Could you give the entries back exactly as they stand, minus any pictures?
Information given Block Start
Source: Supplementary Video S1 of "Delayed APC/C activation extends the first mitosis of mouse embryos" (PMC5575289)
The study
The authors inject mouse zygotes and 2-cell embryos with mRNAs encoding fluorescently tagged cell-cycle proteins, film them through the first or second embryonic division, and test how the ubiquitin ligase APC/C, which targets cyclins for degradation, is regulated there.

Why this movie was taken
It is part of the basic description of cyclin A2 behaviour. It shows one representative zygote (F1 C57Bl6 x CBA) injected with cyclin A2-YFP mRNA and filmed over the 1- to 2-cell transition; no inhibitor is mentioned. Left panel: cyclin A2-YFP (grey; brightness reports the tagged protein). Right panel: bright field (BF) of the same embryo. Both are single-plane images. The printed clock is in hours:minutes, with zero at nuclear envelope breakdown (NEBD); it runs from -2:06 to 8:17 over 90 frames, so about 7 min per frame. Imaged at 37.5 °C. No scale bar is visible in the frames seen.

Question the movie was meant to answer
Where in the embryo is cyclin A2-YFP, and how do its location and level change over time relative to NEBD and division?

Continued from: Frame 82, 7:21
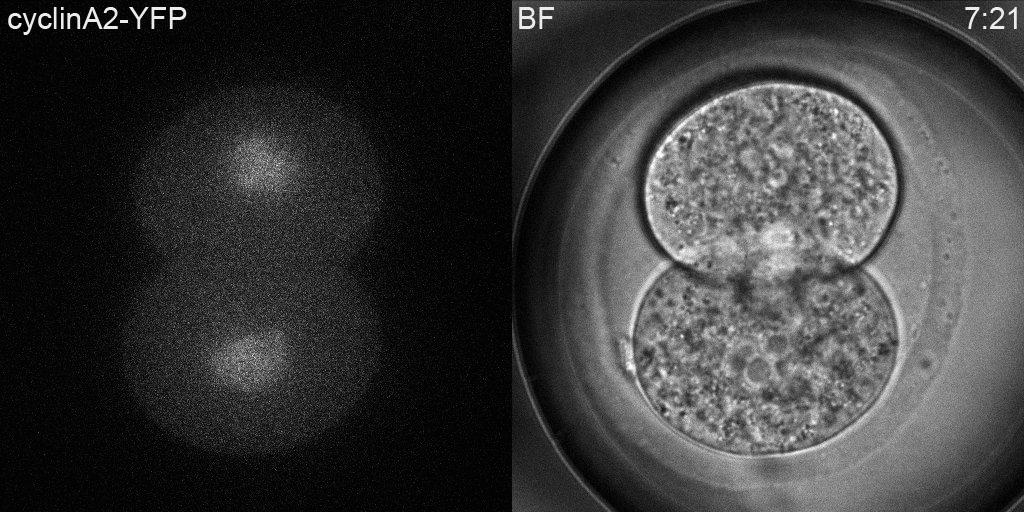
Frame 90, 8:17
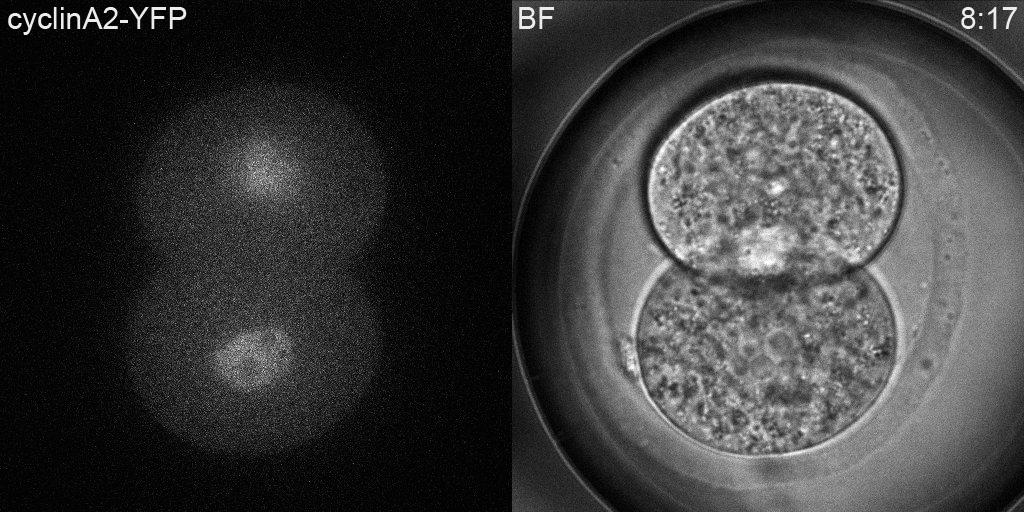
Both daughters remain in interphase and keep cyclin A2 in intact nuclei, about six hours after cleavage. The second daughter's nucleus gains a crisp edge between 7:42 and 8:17, and a round cyclin-poor gap becomes clear inside it by 8:10. Rounded profiles at the same place in bright field fit nucleolus precursor bodies, extending the parallel with the first daughter. Because this sharpening tracks focus, the nucleus's slight brightening need not mean more cyclin. The first daughter's nucleus grows blurrier and is similarly bright, probably still moving out of plane.

The cytoplasm gains a further 10–15% since 7:21, close to its earlier pace, so net accumulation continues and destruction has not caught up. In other work the mouse 2-cell stage has a short S phase and a long G2, so these cells are probably in late S or G2, though DNA is unlabelled.

Overall, cyclin A2 is nuclear before NEBD, disperses at NEBD, starts to disappear about half an hour later and is mostly lost before cleavage. It begins to recover within about half an hour of cleavage, and rebuilt nuclei then concentrate it. That timing fits APC/C-driven destruction but does not test it directly.

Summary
The embryo sets cyclin A2 level by synthesis against destruction, and its location by nuclear import and envelope integrity. From -2:06 to about -0:42, the zygote concentrates cyclin A2-YFP in both pronuclei while the signal rises by some 10–30%. One pronucleus starts dimming by about -0:35 to -0:28, the other only after -0:21, and their cyclin mixes into the cytoplasm by 0:00, as the envelopes break down. The level then holds for about half an hour. From 0:35 cyclin A2 falls throughout the cell at an increasing fractional rate, to three quarters by 1:10 and one third by 1:45, before the zygote elongates at 1:59 and furrows at 2:06. APC/C-Cdc20 is the likely agent, but it is not tested here. Cyclin A2 bottoms out at about 2:20, near one sixth, and then climbs steadily in both daughters. One daughter's rebuilt nucleus concentrates it, hinted at from 2:55 and plain by 3:16–3:23. The sister's nucleus, first a diffuse glow at about 4:47–5:01, is distinct by 7:00–7:21. The cytoplasm passes its NEBD level before 7:21, and at 8:17 both daughters remain in interphase, still accumulating.

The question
Cyclin A2-YFP is mainly concentrated in the pronuclei before NEBD, at about four times the cytoplasmic level. It becomes nearly uniform at NEBD (0:00–0:07), with no visible spindle enrichment, stays level until 0:28, then declines through mitosis to about one sixth at cleavage (2:06) and shortly after. Recovery starts in the cytoplasm of both daughters (2:34–2:48), and the protein then concentrates in daughter nuclei (2:55–8:17), reaching about three times the cytoplasm.

The movie answers clearly for location and for the order of loss before division. It answers partly for level: the relative changes are large and consistent, but a single plane misses out-of-focus nuclei, only one embryo is shown, and mRNA-driven expression may not match endogenous cyclin A2. In the study's companion zygote, cyclin B1-YFP also falls and recovers but stays nearly even between nucleus and cytoplasm in interphase, so the nuclear concentration belongs to cyclin A2 rather than to the YFP tag.

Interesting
1. The pronuclei lose cyclin A2 before their outlines vanish, and one leads the other by about 15 minutes. Early pore leakage or faster export could explain this. The asymmetry is fairly certain, since the edge stays sharp; its cause is not. In the companion zygote cyclin B1 is concentrating in the pronuclei at -0:15, so envelopes can still sustain import near that time, which leans slightly toward export. Co-imaging an inert nuclear-import reporter and labelled lamin, with and without export inhibitor, would separate them.

2. Cyclin A2 waits about half an hour after NEBD before it falls, although in human cells APC/C targets it in prometaphase, about 30 minutes ahead of cyclin B1 (PMC6712056). APC/C may become active late in the first mitosis, or overexpressed cyclin may saturate it. In the companion zygote cyclin B1 also holds until 0:30, which fits a late start for APC/C as a whole, though different embryos sampled every 15 minutes cannot rank the two cyclins. The delay is clear, the cause a guess. mRNA dose series, a tagged endogenous allele, a destruction-resistant mutant, and comparison with the second mitosis under checkpoint inhibition would test this.

3. Cyclin A2 recovers within about half an hour of cleavage, before any nucleus visibly imports it, and at a steady pace. The destruction active in mitosis seems to weaken soon after exit, leaving little sign of a long cyclin-free phase, as expected if the 2-cell stage has a short G1. I am confident in the recovery, less in its cause, because heavy mRNA-driven translation could overwhelm remaining APC/C. Volumetric imaging with a stable co-injected reporter, a replication marker, and Cdh1 depletion or acute proteasome inhibition would help.
Information given Block End
**Answer to this exercise**
Source: Supplementary Video S1 of "Delayed APC/C activation extends the first mitosis of mouse embryos" (PMC5575289)
The study
The authors inject mouse zygotes and 2-cell embryos with mRNAs encoding fluorescently tagged cell-cycle proteins, film them through the first or second embryonic division, and test how the ubiquitin ligase APC/C, which targets cyclins for degradation, is regulated there.

Why this movie was taken
It is part of the basic description of cyclin A2 behaviour. It shows one representative zygote (F1 C57Bl6 x CBA) injected with cyclin A2-YFP mRNA and filmed over the 1- to 2-cell transition; no inhibitor is mentioned. Left panel: cyclin A2-YFP (grey; brightness reports the tagged protein). Right panel: bright field (BF) of the same embryo. Both are single-plane images. The printed clock is in hours:minutes, with zero at nuclear envelope breakdown (NEBD); it runs from -2:06 to 8:17 over 90 frames, so about 7 min per frame. Imaged at 37.5 °C. No scale bar is visible in the frames seen.

Question the movie was meant to answer
Where in the embryo is cyclin A2-YFP, and how do its location and level change over time relative to NEBD and division?

Continued from: Frame 82, 7:21
Frame 90, 8:17
Both daughters remain in interphase and keep cyclin A2 in intact nuclei, about six hours after cleavage. The second daughter's nucleus gains a crisp edge between 7:42 and 8:17, and a round cyclin-poor gap becomes clear inside it by 8:10. Rounded profiles at the same place in bright field fit nucleolus precursor bodies, extending the parallel with the first daughter. Because this sharpening tracks focus, the nucleus's slight brightening need not mean more cyclin. The first daughter's nucleus grows blurrier and is similarly bright, probably still moving out of plane.

The cytoplasm gains a further 10–15% since 7:21, close to its earlier pace, so net accumulation continues and destruction has not caught up. In other work the mouse 2-cell stage has a short S phase and a long G2, so these cells are probably in late S or G2, though DNA is unlabelled.

Overall, cyclin A2 is nuclear before NEBD, disperses at NEBD, starts to disappear about half an hour later and is mostly lost before cleavage. It begins to recover within about half an hour of cleavage, and rebuilt nuclei then concentrate it. That timing fits APC/C-driven destruction but does not test it directly.

Summary
The embryo sets cyclin A2 level by synthesis against destruction, and its location by nuclear import and envelope integrity. From -2:06 to about -0:42, the zygote concentrates cyclin A2-YFP in both pronuclei while the signal rises by some 10–30%. One pronucleus starts dimming by about -0:35 to -0:28, the other only after -0:21, and their cyclin mixes into the cytoplasm by 0:00, as the envelopes break down. The level then holds for about half an hour. From 0:35 cyclin A2 falls throughout the cell at an increasing fractional rate, to three quarters by 1:10 and one third by 1:45, before the zygote elongates at 1:59 and furrows at 2:06. APC/C-Cdc20 is the likely agent, but it is not tested here. Cyclin A2 bottoms out at about 2:20, near one sixth, and then climbs steadily in both daughters. One daughter's rebuilt nucleus concentrates it, hinted at from 2:55 and plain by 3:16–3:23. The sister's nucleus, first a diffuse glow at about 4:47–5:01, is distinct by 7:00–7:21. The cytoplasm passes its NEBD level before 7:21, and at 8:17 both daughters remain in interphase, still accumulating.

The question
Cyclin A2-YFP is mainly concentrated in the pronuclei before NEBD, at about four times the cytoplasmic level. It becomes nearly uniform at NEBD (0:00–0:07), with no visible spindle enrichment, stays level until 0:28, then declines through mitosis to about one sixth at cleavage (2:06) and shortly after. Recovery starts in the cytoplasm of both daughters (2:34–2:48), and the protein then concentrates in daughter nuclei (2:55–8:17), reaching about three times the cytoplasm.

The movie answers clearly for location and for the order of loss before division. It answers partly for level: the relative changes are large and consistent, but a single plane misses out-of-focus nuclei, only one embryo is shown, and mRNA-driven expression may not match endogenous cyclin A2. In the study's companion zygote, cyclin B1-YFP also falls and recovers but stays nearly even between nucleus and cytoplasm in interphase, so the nuclear concentration belongs to cyclin A2 rather than to the YFP tag.

Interesting
1. The pronuclei lose cyclin A2 before their outlines vanish, and one leads the other by about 15 minutes. Early pore leakage or faster export could explain this. The asymmetry is fairly certain, since the edge stays sharp; its cause is not. In the companion zygote cyclin B1 is concentrating in the pronuclei at -0:15, so envelopes can still sustain import near that time, which leans slightly toward export. Co-imaging an inert nuclear-import reporter and labelled lamin, with and without export inhibitor, would separate them.

2. Cyclin A2 waits about half an hour after NEBD before it falls, although in human cells APC/C targets it in prometaphase, about 30 minutes ahead of cyclin B1 (PMC6712056). APC/C may become active late in the first mitosis, or overexpressed cyclin may saturate it. In the companion zygote cyclin B1 also holds until 0:30, which fits a late start for APC/C as a whole, though different embryos sampled every 15 minutes cannot rank the two cyclins. The delay is clear, the cause a guess. mRNA dose series, a tagged endogenous allele, a destruction-resistant mutant, and comparison with the second mitosis under checkpoint inhibition would test this.

3. Cyclin A2 recovers within about half an hour of cleavage, before any nucleus visibly imports it, and at a steady pace. The destruction active in mitosis seems to weaken soon after exit, leaving little sign of a long cyclin-free phase, as expected if the 2-cell stage has a short G1. I am confident in the recovery, less in its cause, because heavy mRNA-driven translation could overwhelm remaining APC/C. Volumetric imaging with a stable co-injected reporter, a replication marker, and Cdh1 depletion or acute proteasome inhibition would help.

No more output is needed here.